The ability of systems to effectively, efficiently and properly exchange information via electronic submission of testing, results and patients care notes is highly important and key to the overall success of change in healthcare today.  In this Interoperability Pilot, along with two other studies, Topline Healthcare and their partners have shown that better communication leads to better outcomes of care.  And, as proven in many studies, better communication between providers leads to better care of patients.

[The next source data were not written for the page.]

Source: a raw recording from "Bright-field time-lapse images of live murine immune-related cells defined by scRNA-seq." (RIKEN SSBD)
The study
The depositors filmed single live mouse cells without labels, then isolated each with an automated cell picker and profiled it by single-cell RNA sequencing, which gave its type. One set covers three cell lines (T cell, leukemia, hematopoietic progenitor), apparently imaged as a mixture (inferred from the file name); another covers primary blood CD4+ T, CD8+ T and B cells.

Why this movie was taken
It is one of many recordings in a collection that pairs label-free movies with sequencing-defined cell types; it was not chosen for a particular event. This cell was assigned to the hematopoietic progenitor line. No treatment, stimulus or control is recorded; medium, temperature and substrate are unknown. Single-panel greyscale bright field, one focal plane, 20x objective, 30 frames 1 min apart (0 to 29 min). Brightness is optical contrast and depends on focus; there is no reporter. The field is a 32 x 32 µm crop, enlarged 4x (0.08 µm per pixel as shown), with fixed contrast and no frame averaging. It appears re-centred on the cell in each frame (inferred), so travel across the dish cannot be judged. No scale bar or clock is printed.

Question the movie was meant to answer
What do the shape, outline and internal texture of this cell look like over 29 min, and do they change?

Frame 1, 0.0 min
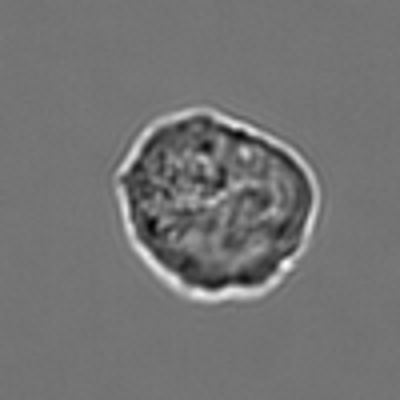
The system is a single live mouse cell, later assigned by its transcriptome to a hematopoietic progenitor line. Such cells typically grow in suspension or adhere weakly, with a large nucleus in relatively little cytoplasm. Beneath the membrane, a contractile actin-myosin cortex sets the outline: even tension rounds the cell, while local weakening or actin polymerization lets blebs or ruffles form. Mitochondria, vesicles and other organelles refract light differently from the cytosol and provide the internal texture without any label. The recording asks whether outline and texture hold steady or remodel over 29 minutes in a cell with no recorded stimulus.

At the start the cell is intact and unpolarized, roughly 15-16 µm across, with a continuous boundary and no lamellipodium or uropod. Its cortex is not uniformly taut, because the rounded outline carries a small pointed corner, shallow scallops and one bright bump, perhaps a small bleb or membrane fold. The interior is asymmetric: coarse granules crowd one side, probably an organelle-rich cytoplasm, while the other side is smoother, with a curved line between them. That smoother region may be the nucleus and the line part of its envelope, but one focal plane without a DNA marker cannot establish this. Nothing here suggests division or death.

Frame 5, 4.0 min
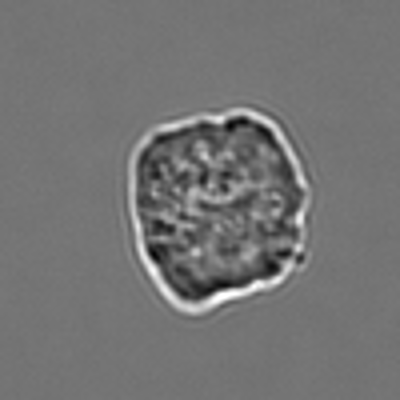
The cell's cortex is remodelling continually, at a pace of a minute or less, without committing to a direction. The starting corner flattens, a notch deepens in the base about a quarter-turn away at 1 min, and by 2 min that margin bulges between two shoulders. The bulge blends into a rounder outline at 3 min, then the cell becomes more angular, about 14.5 by 16.5 µm, with a scalloped flank and a tiny dark-centred projection. Such turnover probably reflects local shifts in actomyosin tension and membrane attachment, with shallow bulges forming and retracting; the projection may be a small bleb or adhering debris. The cell also appears to turn about 10-15° counterclockwise between 1 and 2 min, but the new bulge did not follow that turn, so rolling does not explain it. Similar overall size and an unbroken boundary argue against marked swelling or lysis.

The interior changes more gradually than the outline. The fine texture differs in each frame, yet the coarse granule pattern largely carries over from minute to minute until 3-4 min, when it changes more. Granules spread into the formerly smoother region, so the proposed nuclear position is less secure. A curved line is visible again at 4 min, but need not be the same structure. Organelle motion, rolling or a focus shift could each contribute.

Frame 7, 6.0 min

Healthcare is ever changing and we believe that with the work being done on the EMDI project, CMS is making great strides in improving outcomes.  It is often against conventional wisdom to increase services upfront, however we found that if we look at the outcomes, we can prove that that is exactly what we need to do.  It may cost more to go electronic and to offer more care upfront, yet with these two increased services, we found that the overall cost of long-term care was drastically decreased.

Topline Healthcare, CCG and Harwood Labs conducted this study with the intention of effecting change in our healthcare system for the better.  Our goal was to prove that even in the health crisis of opioid addiction, if we focus on the illness and not the crisis, then together we can greatly improve the quality care of human beings and their lives.